[Stored records]
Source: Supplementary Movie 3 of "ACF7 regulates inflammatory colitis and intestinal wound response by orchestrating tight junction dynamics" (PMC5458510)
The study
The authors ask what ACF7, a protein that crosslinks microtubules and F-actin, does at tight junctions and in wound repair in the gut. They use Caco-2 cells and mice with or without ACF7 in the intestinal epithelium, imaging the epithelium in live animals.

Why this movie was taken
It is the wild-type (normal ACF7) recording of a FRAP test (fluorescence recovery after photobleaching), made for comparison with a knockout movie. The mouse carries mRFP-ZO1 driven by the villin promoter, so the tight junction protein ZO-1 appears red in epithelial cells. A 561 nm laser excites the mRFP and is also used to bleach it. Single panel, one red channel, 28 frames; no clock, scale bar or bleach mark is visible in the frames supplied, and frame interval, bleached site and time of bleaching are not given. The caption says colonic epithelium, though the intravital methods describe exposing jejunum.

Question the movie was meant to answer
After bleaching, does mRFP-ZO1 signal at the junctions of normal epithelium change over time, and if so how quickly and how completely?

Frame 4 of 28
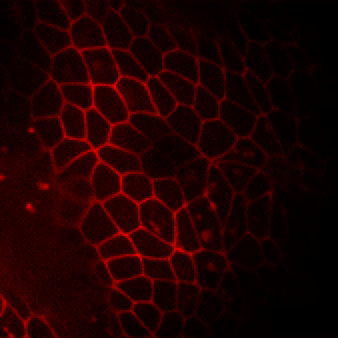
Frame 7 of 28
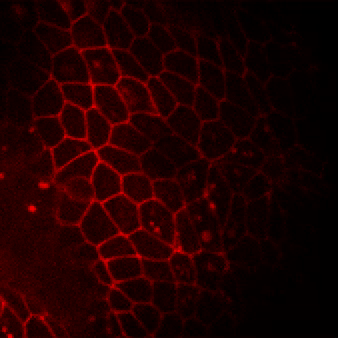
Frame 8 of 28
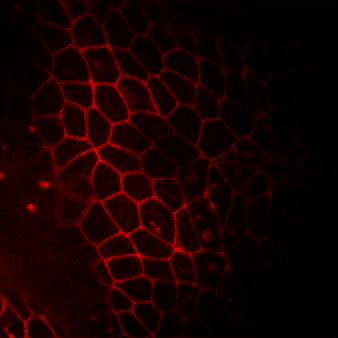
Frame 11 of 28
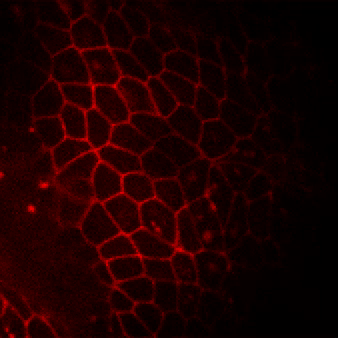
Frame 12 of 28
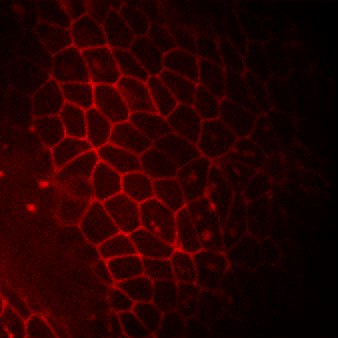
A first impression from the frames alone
The border with two depleted owners lags behind borders with one better supplied owner. Seen: the shared central border is among the faintest to recover and reaches only about half its pre-bleach relative level by my earlier estimate, while several outer borders are stronger. Established: each junction carries ZO-1 contributed by both cells. Inference: each cell may fill only its own half of the junction, so supply of labelled ZO-1, not only tight binding, could limit recovery. A pooled mobile fraction would then depend on how many owners were bleached. The central border also probably received the strongest bleach, which could give the same ranking.

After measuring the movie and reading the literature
Border between two bleached cells stays dimmest
After a laser darkened a patch of living mouse gut lining, the one border shared by the two darkest cells stayed dimmer than the eight borders around it in 24 of 25 later frames, but this single case cannot show whether the cause was that both cells had run short of glowing protein.

The test that would decide the cause, equal dose on borders with none, one or two depleted owners, cannot be run: the first bleached frame is clipped to black. The nearest substitute gave a split answer. What follows rests on one central border in one movie.

Two neighbouring gut cells sat at the centre of the bleach. The border they share was dimmer, relative to its own start, than all eight borders between a central cell and a neighbour in 24 of 25 later frames. It reached 0.20 over frames 4-11 and 0.48 in the final sharp frame, while the eight reached 0.29-0.48 and 0.53-0.88. Four ways of measuring it agree, and the eye sees it. That part of the first reader's observation stands. It weakens when each border is credited only with what the bleach removed: the central border is then lowest in 11 of 25 frames, most often beaten by 107|83.

Is shortage of label in both cells the cause? Their interiors did stay dark, near 0.55 early and 0.77 at the end, while first-ring cells returned to about 0.9 or more. ZO-1 is described as exchanging with a cytoplasmic pool (PMC3747223). And both one-owner borders that were equally black recovered better, 2 of 2. These fit.

But one stretch speaks against it. The inner end of 101|92 was also blacked out, though its owners are first-ring cells with more label. If each cell fills its own half, it should read 0.45 early and 0.76 mid-movie; it reads 0.24 and 0.30. The additive model also overpredicts 101|110 inner and misses 92|83 in two of three windows. Across borders, recovery follows the owners' remaining label only weakly (rho 0.52, p=0.08; 0.38, p=0.25 without the central border). A stronger dose at the centre remains possible, although recovery is flat along the central border.

The knockout movie cannot serve as a repeat, because most strongly bleached borders there hardly recover. The paper's FRAP panels (Figs 1f-g, 2g, 4e-f) do not separate borders by owner, and the supplementary PDF has no FRAP.

Seen: one dim, slow central border and two depleted cells. Untested: cause and mechanism. I put a material role for depletion at about 45%, and the half-and-half rule at 15%. Shortage of label is an ordinary risk when a bleach covers whole cell tops, so interest is low; the use is as a caution when reading pooled recovery values.

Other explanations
1. Stronger true dose at the centre, hidden by the black floor (about 30%). For: the central border crosses the hole centre and the core reads zero. Against: its end 21 px out recovers no better than its middle, and 116|101, equally black, recovers well. Unknown scan shape and dose leave this open.

2. Border-to-border differences in exchange rate, height or focus (about 20%). For: 101|92 inner is slow although its owners kept more label; corrected one-owner recoveries span 0.35-0.85 at frame 28; 107|83 often scores below the central border. Against: uncorrected, the central border is lowest in 13 of 14 frames from 4 to 17, before the worst focus loss.

3. Sideways spread along junctions, leaving the centre last (under 5% as main cause). Against: 101|92 inner continues into a less bleached stretch of the same border, yet recovers slowly.

4. Measurement or compression artefact alone (under 5%). Against: the border is visibly dimmest in averages of frames 4-6, 8-11, 12-17 and in 28, and stable across four ridge definitions. Compression does make frame 3, and so the corrected values, uncertain.

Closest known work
Nearest opened: PMC3747223 (passages). ZO-1-GFP FRAP in mouse epidermis and keratinocytes; mean mobile fraction 11% in epidermis, much larger in cultured cells; junction-specific recovery separated from cytoplasmic diffusion for E-cadherin; states that earlier work found turnover mainly by exchange with a cytoplasmic pool. Same: ZO-1, mouse tissue, pool exchange. Differs: no comparison by bleached owners in the passages read. Left as new: only the within-field comparison, for one border, of two depleted owners against one.

PMC12346661 (passages): ZO-1 FRAP on MDCK junctions, mobile fraction 62% in wild type; no owner comparison in the passages read.

Not opened: PMC3182251, PMC3415426, PMC5910415 (FRAP methods: mobility estimates, imaging bleaching, sample geometry and bleach inhomogeneity); PMC4709331 (intravital E-cadherin-GFP FRAP).

From memory, untested: Shen et al. 2008 and Yu et al. 2010 on ZO-1 exchange with an intracellular pool; two PMC ids I guessed were not in the open collection.

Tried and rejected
Radial dose within the black core: recovery did not follow distance from the hole centre. Frame 3 residual as predictor: rho 0.08 early, -0.06 at frame 28. Additive two-owner model: failed on 101|92 inner and 101|110 inner, and on 92|83 in two of three windows. Sideways spread as main cause: opposed by 101|92 inner. Bleach-corrected ranking: central lowest in only 11 of 25 frames. Knockout movie as replicate: too little recovery, unclear bleach mask. Not tried: sub-pixel shift of the border toward the better-supplied cell, since the two plaques lie far closer than one pixel.

» ACTION ITEM: The required answer is each line of the data in which the word "wound" appears.

» YOUR RESPONSE:
Source: Supplementary Movie 3 of "ACF7 regulates inflammatory colitis and intestinal wound response by orchestrating tight junction dynamics" (PMC5458510)
The authors ask what ACF7, a protein that crosslinks microtubules and F-actin, does at tight junctions and in wound repair in the gut. They use Caco-2 cells and mice with or without ACF7 in the intestinal epithelium, imaging the epithelium in live animals.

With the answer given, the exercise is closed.